* **About this task**
Please give the lines below again exactly as they stand, from the one that contains "Frame 1 of 273" up to and including the one that contains "The authors film", leaving all pictures out.

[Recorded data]
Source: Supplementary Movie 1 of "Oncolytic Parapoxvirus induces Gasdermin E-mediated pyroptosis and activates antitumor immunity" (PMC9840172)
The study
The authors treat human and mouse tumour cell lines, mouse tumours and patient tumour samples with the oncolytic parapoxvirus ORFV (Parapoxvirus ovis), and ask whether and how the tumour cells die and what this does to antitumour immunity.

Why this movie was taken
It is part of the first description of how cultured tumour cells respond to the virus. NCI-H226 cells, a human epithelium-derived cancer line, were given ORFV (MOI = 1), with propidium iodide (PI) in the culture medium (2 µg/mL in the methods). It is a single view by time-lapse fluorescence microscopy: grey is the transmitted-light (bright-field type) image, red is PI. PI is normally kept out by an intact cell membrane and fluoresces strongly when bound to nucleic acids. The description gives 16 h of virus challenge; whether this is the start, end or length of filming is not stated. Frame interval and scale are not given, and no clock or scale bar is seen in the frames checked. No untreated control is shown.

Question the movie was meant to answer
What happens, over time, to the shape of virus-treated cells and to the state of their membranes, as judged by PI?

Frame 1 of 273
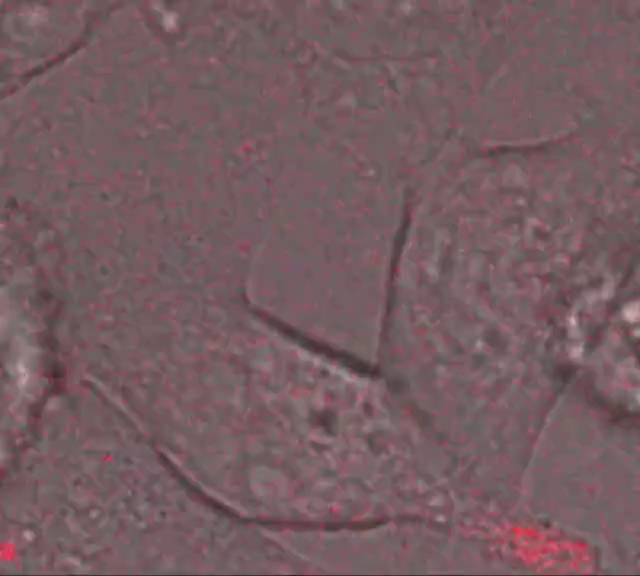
These are NCI-H226 tumour cells, epithelium-derived cells that normally grow attached and spread, with actin and adhesions holding the thin margins out. Their plasma membrane and ion pumps keep salt and water in balance and shut out propidium iodide (PI). ORFV is a poxvirus, and poxviruses are known to copy their DNA in the cytoplasm while interfering with host defences. The experiment asks whether infected cells keep this barrier, and what shape they take if it fails. A shrinking, fragmenting cell that excludes PI would suggest apoptosis, whereas swelling with PI entry would suggest lytic death, though late apoptotic cells also leak.

At this point most cells still look adherent and sealed. The central cells are broad and flat, with long smooth borders and granular, vesicle-rich interiors, and they hold no PI above the speckled background. Thicker, refractile cell bodies at either side are probably partly rounded, for reasons one frame cannot give. PI is concentrated in a patch beside the lower central cell and in a smaller spot further off, so some permeable cells or exposed nucleic acid are already present. Without an untreated control or known start time, neither can be pinned on the virus.

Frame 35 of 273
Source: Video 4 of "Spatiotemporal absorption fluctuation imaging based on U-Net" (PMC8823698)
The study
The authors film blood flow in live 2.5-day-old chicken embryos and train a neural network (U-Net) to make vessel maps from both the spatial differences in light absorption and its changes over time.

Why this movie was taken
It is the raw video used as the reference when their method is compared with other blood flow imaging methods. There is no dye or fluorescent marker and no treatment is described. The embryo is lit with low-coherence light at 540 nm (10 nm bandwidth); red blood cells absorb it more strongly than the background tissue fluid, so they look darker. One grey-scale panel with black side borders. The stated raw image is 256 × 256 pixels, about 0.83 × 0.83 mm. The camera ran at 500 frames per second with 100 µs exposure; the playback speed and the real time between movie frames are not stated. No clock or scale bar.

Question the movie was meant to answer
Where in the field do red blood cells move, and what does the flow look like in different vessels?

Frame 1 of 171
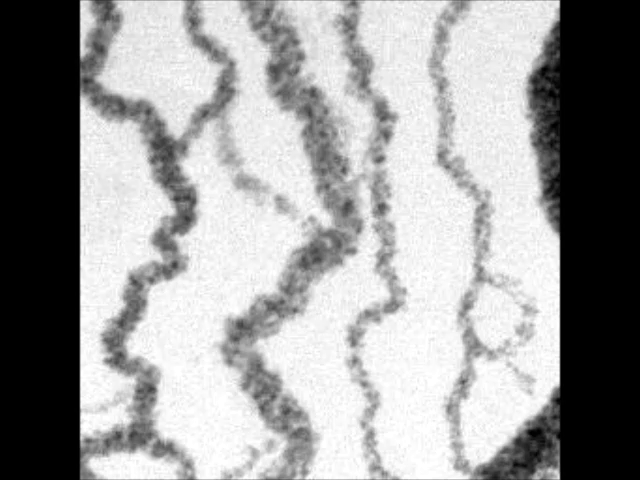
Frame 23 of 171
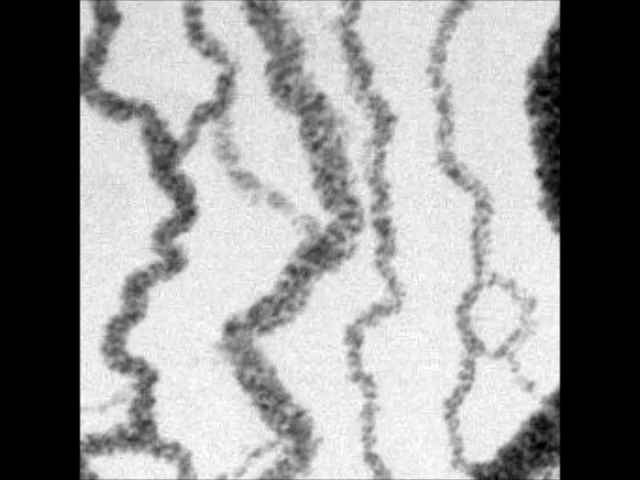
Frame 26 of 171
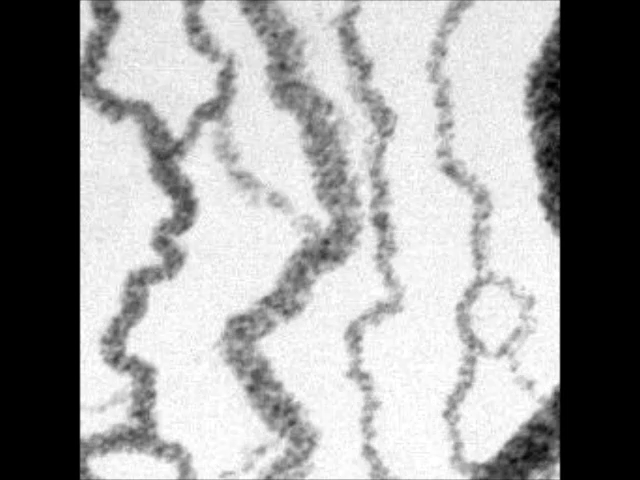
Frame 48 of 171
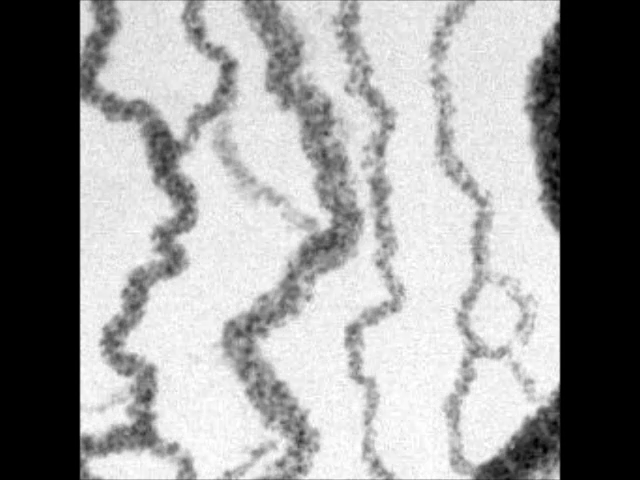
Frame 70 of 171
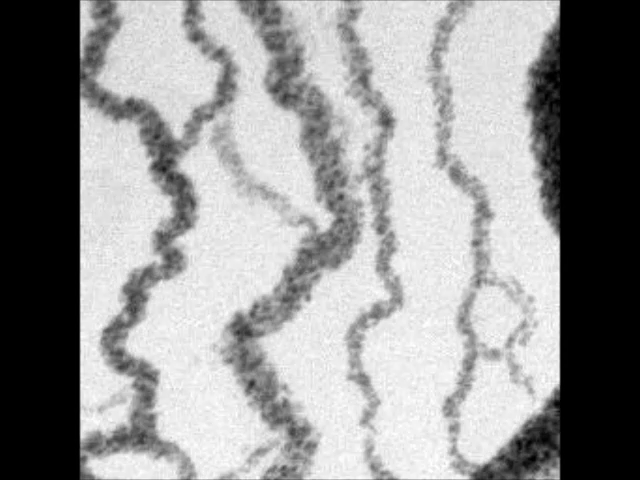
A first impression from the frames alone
Open fine branch creeps about 30 times slower than the vessel it opens from. Cells reach the central vessel's edge, yet the notes' tracking gives about 0.6 µm per frame in the branch against about 17 µm per frame in the central vessel. The creep is always away from the central vessel and never reverses. Inference: the two ends sit at nearly equal pressure, or resistance in the branch is very high. In other vascular beds, low-flow links are candidates for pruning, but no regression is seen here.

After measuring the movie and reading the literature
A slow side branch that pulses each heartbeat
In one side branch of one chick embryo, blood cells crept about 28 times slower than in the large vessel beside it, in one net direction, slowing in every heartbeat and reaching top speed slightly earlier in the beat than cells in the nine other vessels measured.

The first reader saw blood cells creep through a side branch about thirty times more slowly than in the large central vessel it opens from, and suspected equal pressures or high resistance. The cause cannot be tested here: there is no pressure reading, plasma tracer, depth or later imaging. What follows concerns one branch in one embryo.

The slow creep is real. Speed is 0.55-0.60 µm per frame at four time lags, and 9 of 9 long tracks move away from the central vessel, at 0.28-0.88. The central vessel runs at 16.3-16.7: a ratio of 27-28. Drift is below half a pixel, and playing the movie backwards flips the sign.

'Never reverses' is too strong. Smoothed speed is never negative (0 of 161 frames), but raw single-frame estimates are negative in 9 of 170, and 3 of 9 tracks step back by 1-2 pixels. No sustained reversal is the safe claim.

The creep also pulses, from about 0.2 to 1.0 µm per frame at the common 19.7-frame beat. In 8 of 8 beats it peaks before nine other measured vessel stretches, by 0.09-0.27 beat; correcting for tissue motion leaves this unchanged.

As to cause, narrow bore along the branch is a poor explanation: its cell column is as wide as vessels 5-9 times faster. A small pressure difference between two parallel vessels fits, and fits the odd pulse timing, but remains inference. A narrowed mouth is the main rival: cells sometimes pass there as a thin column, although the median width is near that of the branch. The exit at the far end could be an overlap.

Against a general rule: 2 of 3 other movies show slow one-way vessels, none with so large a ratio, and the slow vessel in SD003 peaks later, not earlier, than its six neighbours. Capillaries in the main field also lead, the tail almost as much. Comparison with the fastest vessel in view inflates the headline ratio.

The source paper draws the branch in Fig. 7 without label or speed. In chick networks of this age, vessels of like diameter are known to differ about tenfold in speed, and new connectors are slow. In zebrafish brain slow loop segments tend to be pruned; fate is untested here.

Verdict: a real case of ordinary flow heterogeneity. The only part left as possibly new is the early pulse in this single branch.

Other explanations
1. Resistance at a narrowed mouth (about 20% as main cause, likely some contribution). For: thin hooked column in frames 58-66 and 148-160. Against: median column width at the mouth 22.5 µm and 90th percentile 27.7, near branch calibre; wide cell group in frames 38-50. The measured width follows cells, so a plasma-filled lumen looks narrow; and the second mouth position (17-42 µm) is contaminated by the central vessel.
2. Cell-plasma slip, plasma faster than cells (about 8%). For: low absorbance, OD 0.10 against 0.24-0.27 in the central vessel. Against: many-fold slip is unlikely in a 24-28 µm lumen (inference). Untested without tracer.
3. Regressing, partly blocked or newly opened segment (about 5%). No test possible in 8.5 beats.
4. Mismatch, aliasing, drift or tissue motion (about 2% for the net creep). Against: multi-lag agreement, single tracks, drift below 0.5 px, sign flips on time reversal.

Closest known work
Nearest: PMC4019654 (opened). Micro-PIV in seven 2-3 day chick vitelline networks: 1 µm/s to 1 mm/s in 25-500 µm vessels; three segments of 106-131 µm differ almost tenfold in speed; new small segments join existing ones with lower speed. It recorded phase-locked fields but reports time-averages in the passages read. Same: tissue type and stage, wide speed range at like calibre, slow small connectors. Left as new: only the beat-phase lead in one cross-link, n = 1.
PMC3419171 (opened): zebrafish midbrain; later-pruned segments 0.24 against 0.46 mm/s, more variable and more often bidirectional. Same: slow loop-forming segments. Different: days of follow-up; here no fate data and no sustained reversal.
PMC10385109 (opened in part): red cell partition in ladder microchannels, in vitro.
Listing only, not opened: PMC8220266, PMC13561423, PMC3795766.
Two searches aimed at the pulse-phase or chick pruning question returned nothing relevant; that is weak evidence of absence.

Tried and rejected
Aliasing of the fast vessel: upper stretch agrees at lags 1-2, lower stretch uninformative. Drift: too small. Tissue motion as source of the pulse: an earlier estimate allowed up to a third; the direct per-frame correction removes at most about 17% of amplitude and does not shift the phase. 'Static spots' patch dropped, contaminated by moving cells. Lower-left vessel dropped as a clean static control. Guessed beat periods for other movies replaced by fitted ones (about 28 frames in SD002 and SD003, 42-43 in SD001). Absolute speed not claimed: frame interval unknown; if a beat lasts 0.4-0.5 s (assumption) the branch runs at about 24-30 µm/s, within the quoted chick range.

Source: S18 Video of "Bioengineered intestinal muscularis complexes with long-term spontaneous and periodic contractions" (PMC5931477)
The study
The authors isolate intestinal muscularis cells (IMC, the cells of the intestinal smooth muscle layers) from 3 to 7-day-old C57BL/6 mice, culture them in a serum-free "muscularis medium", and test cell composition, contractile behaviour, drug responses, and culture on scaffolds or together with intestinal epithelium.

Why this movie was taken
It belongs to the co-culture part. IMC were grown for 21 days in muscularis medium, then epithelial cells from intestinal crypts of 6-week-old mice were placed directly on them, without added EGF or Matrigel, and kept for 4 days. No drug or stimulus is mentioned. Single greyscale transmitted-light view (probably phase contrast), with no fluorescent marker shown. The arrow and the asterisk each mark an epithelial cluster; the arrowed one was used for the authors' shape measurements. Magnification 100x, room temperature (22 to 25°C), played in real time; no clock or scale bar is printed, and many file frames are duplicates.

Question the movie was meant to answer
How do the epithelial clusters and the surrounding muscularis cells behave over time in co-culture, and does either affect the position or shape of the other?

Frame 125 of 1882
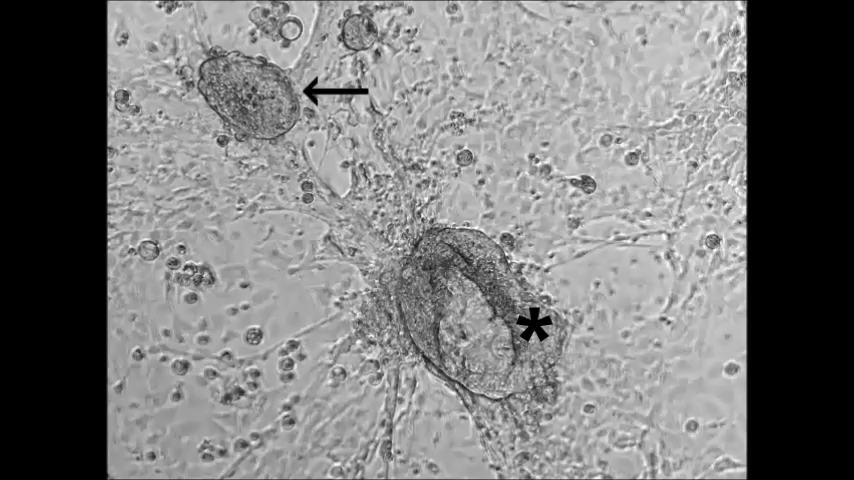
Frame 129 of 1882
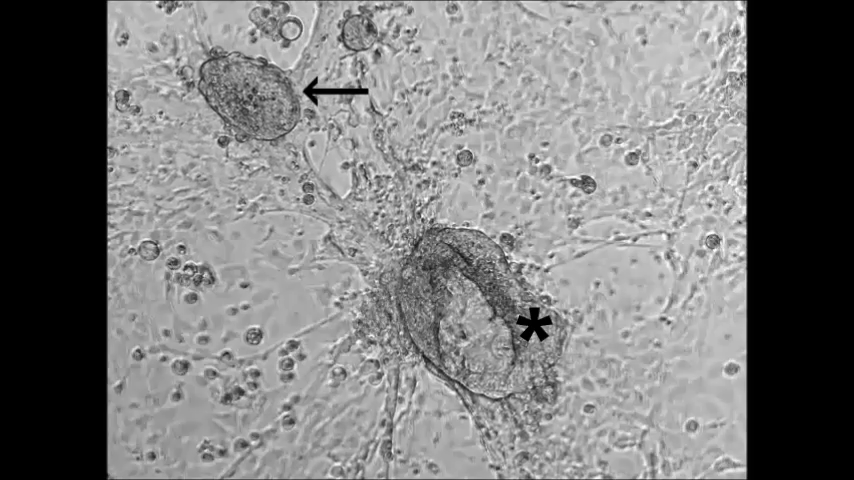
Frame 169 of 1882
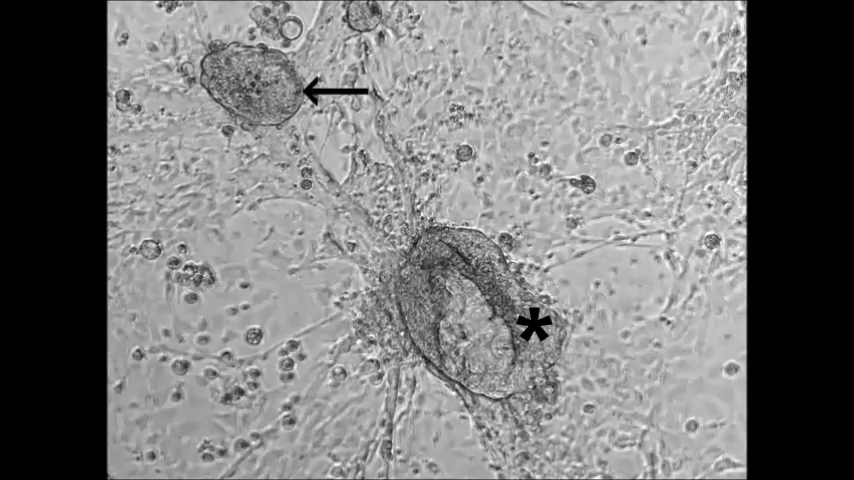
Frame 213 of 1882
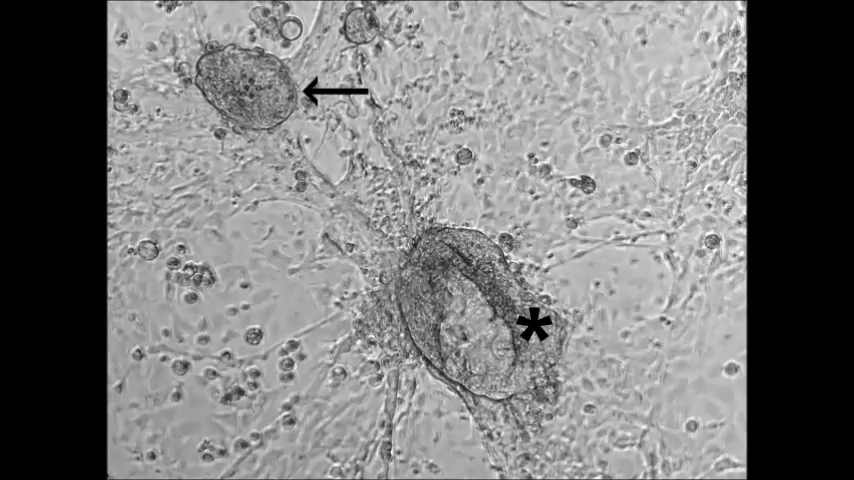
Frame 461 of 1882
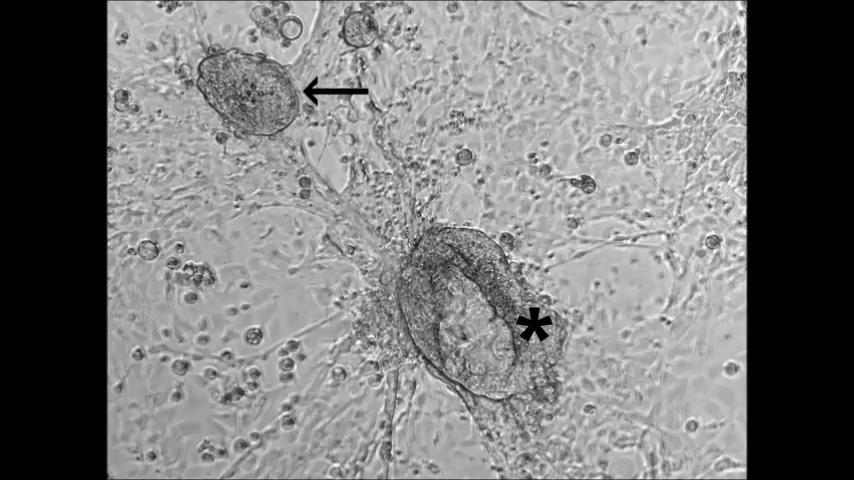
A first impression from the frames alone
Lateral contractions are locked to every second tract pull, then drop out. In the kymograph, sideways events follow the pulls peaking near frames 135, 353, 630, 853 and 1129. The pulls in between, near 250, 480, 750 and 1000, end plainly, so five consecutive events keep a 2:1 order. By the same count, later slots near 1360 and 1590 stay empty although the tract keeps its stroke. Excitable tissues show such 2:1 patterns when a driven region recovers too slowly to answer every beat, for example with weak coupling. The lateral patches may be followers that later fail altogether. Alternatives are an independent oscillator near half the frequency, stretch-triggered contraction with a long refractory period, or neural gating. Five events cannot exclude coincidence.

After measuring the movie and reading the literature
Side tugs follow every second muscle pull
In one film of cultured mouse gut muscle cells, five of five sideways tugs, coming from two different areas, each followed an every-second beat of a main contracting band and then stopped, but five events cannot separate true 2:1 following from a slower independent rhythm.

The tests that would settle the cause (a longer film, calcium in the side areas, pacing, gap-junction or nerve block) cannot be done on this movie. What follows is about timing, in one film, with five events.

Intestinal muscle cells in culture beat in patches. Here a band of muscle pulls the arrowed epithelial cluster toward a larger one at a steady rhythm. The first reader saw sideways contractions answer every second pull and later vanish.

The timing is real. Tissue away from the sideways motion gives fifteen complete pulls, 122 frames apart on average. Five of five strong sideways events begin 11–31 frames after half-rise of an alternate pull; none follows the four pulls between. In that trace they move tissue at 0.35–0.45 pixels per frame, against at most 0.08 in empty slots. Six more pulls then bring nothing, three of them in slots where an event was due. Two of those three were as strong as event pulls; the last was weaker. Drift and codec pulsing do not explain this.

The events come from two places: three contract at the top edge and two at the left, in the order top, top, left, top, left. Neither alone answers every second pull, so a single slow-recovering follower is too simple. The separation is not perfect: in both left events the cluster also rises faster than usual.

Are they locked? Event intervals track pull-pair intervals (r=0.95, or 0.83 with another timing rule; four intervals). A free oscillator near half the rate would look this locked about 1.3% of the time, before correction for picking the pattern afterwards. The delay shrinks over the last four events, as drift would give. Stretch alone is not the trigger, since the largest pull produced no event.

Only two of five other movies were testable, and neither shows a clean 2:1 lock. In S22, without epithelium, part of a sheet follows its neighbour on each beat and then skips to roughly every third, with one of six events off schedule and variable lags. In S12, neighbouring areas cycle about 12 and 25 times without locking.

The paper does not report this in the text and figures I read; Fig 7 shows one pulled cluster in two hand-picked frames. Dropped beats at weak coupling are described in mouse intestine and models, and chick organoids synchronise through smooth muscle. I judge it a small new case of a known behaviour: coupling with skipped beats about 50%, an independent rhythm in step by chance about 35%. Refractoriness is untested.

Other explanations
1) Independent slow oscillator(s) near half the tract rate, in step for five events by chance: about 35%. For: S12 shows adjacent areas near 2:1 without locking; a far-right patch in this movie moves at scattered phases (0.5, 0.66, 0.9, 0.43 for its four clearest movements); the lag drifts. Against: interval tracking and p about 0.01.
2) Stretch-triggered contraction with long recovery: about 10%. For: onsets fall during the pull, and even pulls exceed both neighbours in 4 of 6 cases at (480,430). Against: the largest pull (3.51 px at 1593) and a 2.93 px pull at 749 trigger nothing, so stroke alone does not gate it.
3) Nerve gating: about 4%. Not testable here; 10 µM TTX only slightly altered frequency in this culture.
4) Passive recoil, drift, splice or codec artefact: about 1%. Event speeds are several times those of plain relaxations, control ground is still, and contraction appears at the frame edge.

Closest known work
Nearest: PMC7494877 (passages opened), mouse small intestine, coupled pacemakers; at low coupling every few waves terminates (dislocations) and amplitude waxes and wanes; a subharmonic is noted. Same: a region failing to follow every beat. Differs: whole organ; no run of every-second responses ending in silence in the passages read. What is left as new: five alternate-beat events from two areas in one cultured sheet.
PMC4740389 (passages opened): model plus gut data, dropped waves at weak-coupling points; no cultured sheet.
PMC12373395 (passages opened): chick gut organoids with different rhythms become synchronised through smooth muscle; closest in-vitro system; no 2:1 in passages read.
PMC5931477 (source, opened): 1:1 calcium spread between clusters.
PMC11458798 (passages opened): embryonic mouse gut calcium waves; no such ratio in passages read.
PMC7600536 (abstract only): connexin45-deficient lymphatics, uncoordinated contractions.

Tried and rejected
Stage drift, keyframe pulsing and splices as cause: rejected. Pull size as sole gate: rejected. A stroke measure in the side tissue was discarded because recoil from lateral events contaminates its window. Half-rise event timing gave weaker r (0.83) than onset timing (0.95); both are reported. A locked 2:1 in S12: rejected. S22 as a clean replicate: rejected, one of six events off-lag and the other lags vary. Not run: long-record drift, calcium, pacing and drug tests (no data); displacement tracking of S2, S14 and S21 (calls spent).

* **Finished task**
Frame 1 of 273
These are NCI-H226 tumour cells, epithelium-derived cells that normally grow attached and spread, with actin and adhesions holding the thin margins out. Their plasma membrane and ion pumps keep salt and water in balance and shut out propidium iodide (PI). ORFV is a poxvirus, and poxviruses are known to copy their DNA in the cytoplasm while interfering with host defences. The experiment asks whether infected cells keep this barrier, and what shape they take if it fails. A shrinking, fragmenting cell that excludes PI would suggest apoptosis, whereas swelling with PI entry would suggest lytic death, though late apoptotic cells also leak.

At this point most cells still look adherent and sealed. The central cells are broad and flat, with long smooth borders and granular, vesicle-rich interiors, and they hold no PI above the speckled background. Thicker, refractile cell bodies at either side are probably partly rounded, for reasons one frame cannot give. PI is concentrated in a patch beside the lower central cell and in a smaller spot further off, so some permeable cells or exposed nucleic acid are already present. Without an untreated control or known start time, neither can be pinned on the virus.

Frame 35 of 273
Source: Video 4 of "Spatiotemporal absorption fluctuation imaging based on U-Net" (PMC8823698)
The study
The authors film blood flow in live 2.5-day-old chicken embryos and train a neural network (U-Net) to make vessel maps from both the spatial differences in light absorption and its changes over time.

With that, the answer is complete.